In the entries that follow, the lines from the line containing "Frame 173 of 339" up to and including the line containing "Frame 229 of 339" must be copied exactly, with pictures omitted.

------ SUPPLIED MATERIAL ------

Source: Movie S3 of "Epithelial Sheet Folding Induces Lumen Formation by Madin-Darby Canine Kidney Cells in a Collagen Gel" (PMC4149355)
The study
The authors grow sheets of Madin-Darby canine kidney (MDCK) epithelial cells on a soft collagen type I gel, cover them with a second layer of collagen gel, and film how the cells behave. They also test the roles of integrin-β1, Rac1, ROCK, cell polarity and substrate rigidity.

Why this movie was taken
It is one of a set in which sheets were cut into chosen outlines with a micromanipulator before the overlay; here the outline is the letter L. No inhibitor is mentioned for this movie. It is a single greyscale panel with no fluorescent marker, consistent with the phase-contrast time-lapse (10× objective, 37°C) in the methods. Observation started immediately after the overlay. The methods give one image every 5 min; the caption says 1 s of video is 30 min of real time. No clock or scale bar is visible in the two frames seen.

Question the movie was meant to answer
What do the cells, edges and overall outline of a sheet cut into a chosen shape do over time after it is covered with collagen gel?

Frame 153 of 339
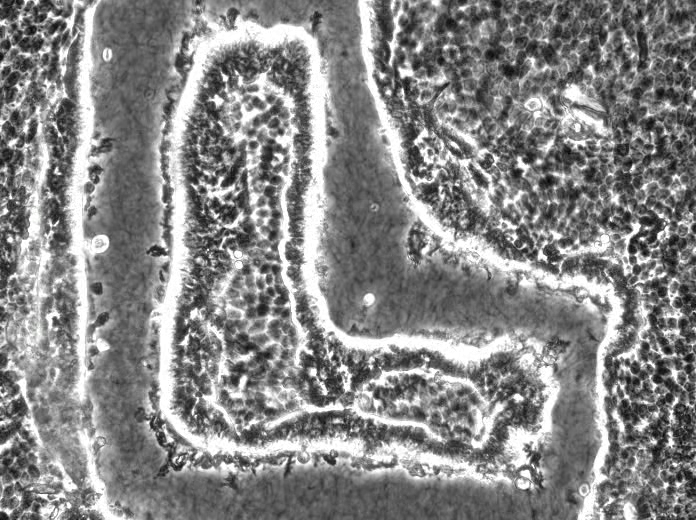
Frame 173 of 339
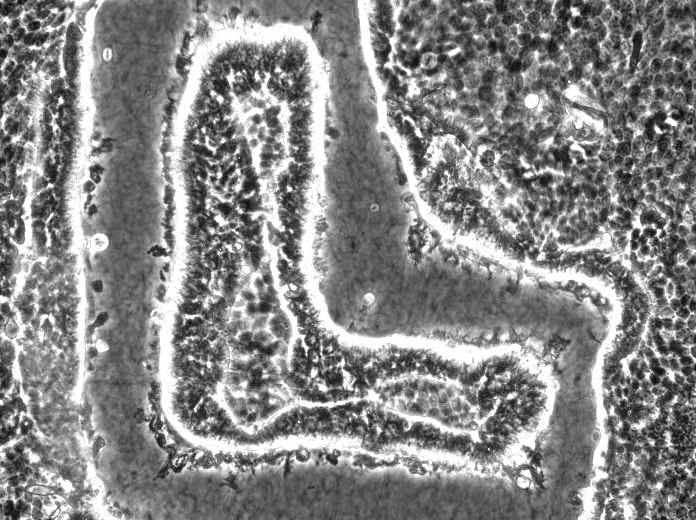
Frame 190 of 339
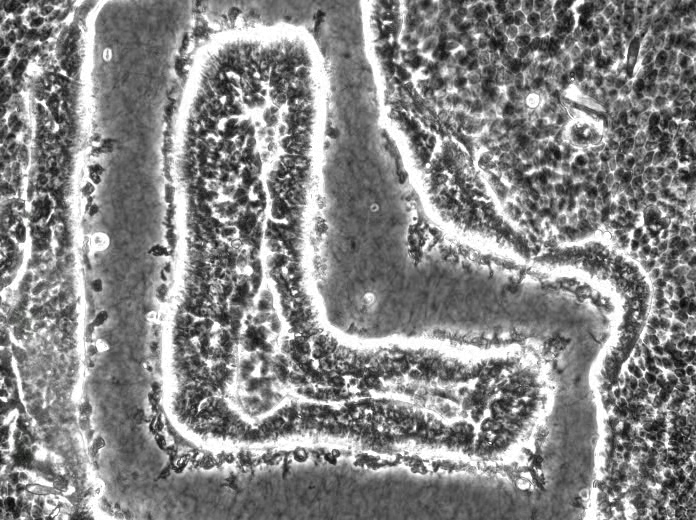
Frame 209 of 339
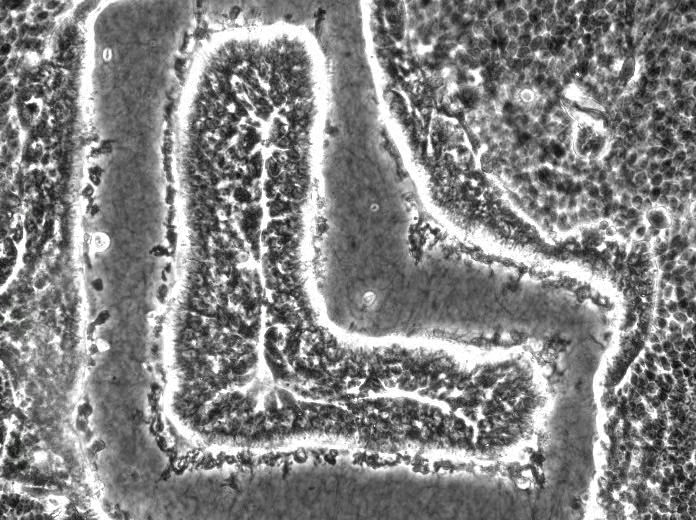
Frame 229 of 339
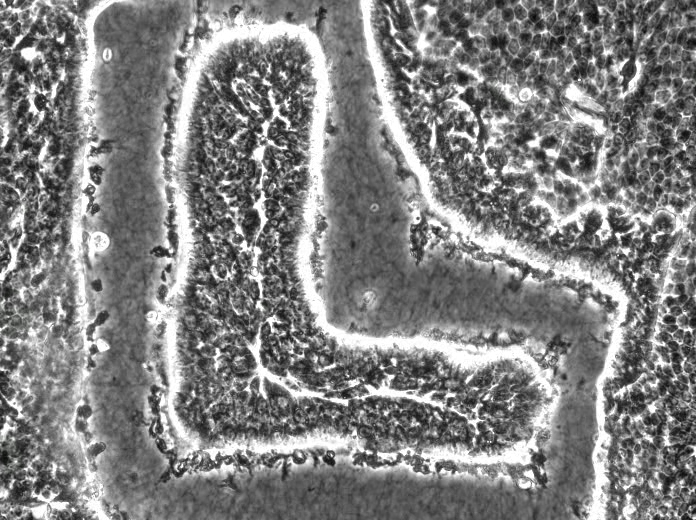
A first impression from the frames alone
The older seam heals last: time since contact does not predict sealing. The tongue abuts the sole's flap at about frames 145-153, before the arm flaps meet at about frame 173. Yet the mid-arm seam largely disappears between about frames 232 and 252, while traces of the heel-to-foot seam remain in frames 319-339. Local state must therefore matter more than contact age. Possible causes are residual tension from the concave corner pulling the seam apart, unequal cell elongation in the two flaps, or trapped material or fluid beneath it. This tests whether joining is limited by mechanics rather than by junction assembly time.

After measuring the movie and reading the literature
Bright join line fades last in L's foot
In one cell sheet cut into an L that rolled over on itself, the bright line where its edges meet stayed visible about 1.5 hours longer in the foot than in the upright arm, although part of the foot line formed first; the image cannot show whether either join is sealed.

Limits first: this is one L-shaped sheet, sealing and force are not recorded, and the one other sheet that could be tested (the E) gives the opposite order.

After the gel overlay, the rim of the sheet turns inward over its own upper surface until opposing edges meet as a bright line. The first reader noticed that the line beside the inner-corner tongue forms early yet fades last.

The pixels bear this out. The file holds 143 distinct images, about 11.8 h. By kymograph the tongue meets the lower flap at 4.0-4.8 h and the mid-arm lines meet at 5.7-6.2 h. Half-fade of the tracked line comes at a median of 9.0 h in the arm and 10.5 h in the foot, and 10 of 11 foot positions outlast the arm median (11 and 9 of 11 at other thresholds). Drift and focus do not explain it.

The inference is weaker. Arm and foot have equal median contact times, and foot positions with arm-like contact times also mostly linger, so the effect belongs to the foot rather than to the older patch. The pairwise rule 'older fades later' holds in 47, 34 or 36 of 50 pairs depending on threshold. The arm's contact time is itself doubtful: Fig. S2 outlines part of the upper arm as open at 8 h, coarse enclosed cells persist there to about frame 225-232, and the arm was still narrowing at frames 209-225. In the E sheet, later-meeting seams generally fade later (rho +0.57), and seams beside concave corners go early.

My preferred reading is that the line goes as each region of the roof finishes closing and loses contrast. Off-seam contrast falls at 7.5-8.0 h in the arm, 8.5 h in the heel and 9.1 h in the foot. Against it, contrast does not predict fade point by point, the heel end of the line persists after heel contrast has fallen, and arm contrast ends higher than foot contrast. Flattening is shown by the paper in other sheets, not here. Some stretch across the foot occurs at frames 252-290, but it is largest at the toe and follows loss of the arm line. Late remnants are thin, cell-length streaks that could be grooves, long borders or trapped material.

The paper shows the residual foot line at 12 h without comment in the passages read. In fly dorsal closure, seams are removed by junction remodelling after contact. This is a real but small observation, and the cause is open.

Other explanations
1. Residual tension from the concave corner (0.15; no force or recoil measured). For: at frames 252-290 tissue widened across the line by +2.2 %/h median at the tongue and +5.1 at the toe, against +0.6 in the arm. Against: stretch is strongest at the toe, away from the corner, and comes after the arm line faded; tongue strain was slightly negative at 225-252; the line thins rather than opens. In the E, seams beside concave corners (spine; bottom limb x=300-330) faded early.
2. Trapped cells, fluid or debris (0.15; no marker). For: blobs on E limb lines outlast the lines; beads on the L arm line at 252. Against: the foot remnant is thin, branching and follows cell borders.
3. Groove or elongated cell borders left after fusion (0.15). For: remnants at frames 310-339 are a few thin, cell-length streaks. Phase contrast cannot exclude it.
4. Junction assembly timed by contact (0.05 in the L). L: no relation between contact and fade (rho -0.05, 0.13 and 0.01 at three thresholds). E: positive relation (+0.57), so contact age cannot be dismissed in general.
5. Focus, drift or duplicate-frame artefact (under 0.05).

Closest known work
Nearest opened: PMC6469929 (passages), Drosophila dorsal closure. Edges meet in straight contacts that remodel to an interlocking pattern and obliterate the midline seam about 15 min after fusion, depending on tension and Bazooka. Same: a visible seam outlives first contact and is lost by local change. Differs: embryo, junction markers, minutes not hours.
PMC9276766 (passages opened): colliding MDCK sheets; boundary motion depends on density, and fused tissues need time to act as one. Differs: flat sheets, no folding, no fading phase line.
PMC4510701 and PMC4309897 (abstracts only): gap geometry and cable tension affect closure, not seam fading.
Left as new: only that, in one folded L sheet, the phase line lasts longer in the foot than in the arm. None of my 6 searches returned a paper on this.

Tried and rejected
Local texture loss as a point-by-point predictor of fade failed (rho -0.07); only the regional order agrees. 'Older fades later' as a pairwise rule is threshold-dependent (47, 34 and 36 of 50 pairs). Opening of the tongue by pulling was not seen before the arm faded. The reader's arm contact at frame 173 is kept only as merging of lines, because Fig. S2 draws part of the upper arm as open at 8 h. O and V were opened but give no testable seam pair. One ridge script failed and was rerun.

------

TASK SOLUTION:
Frame 173 of 339
Frame 190 of 339
Frame 209 of 339
Frame 229 of 339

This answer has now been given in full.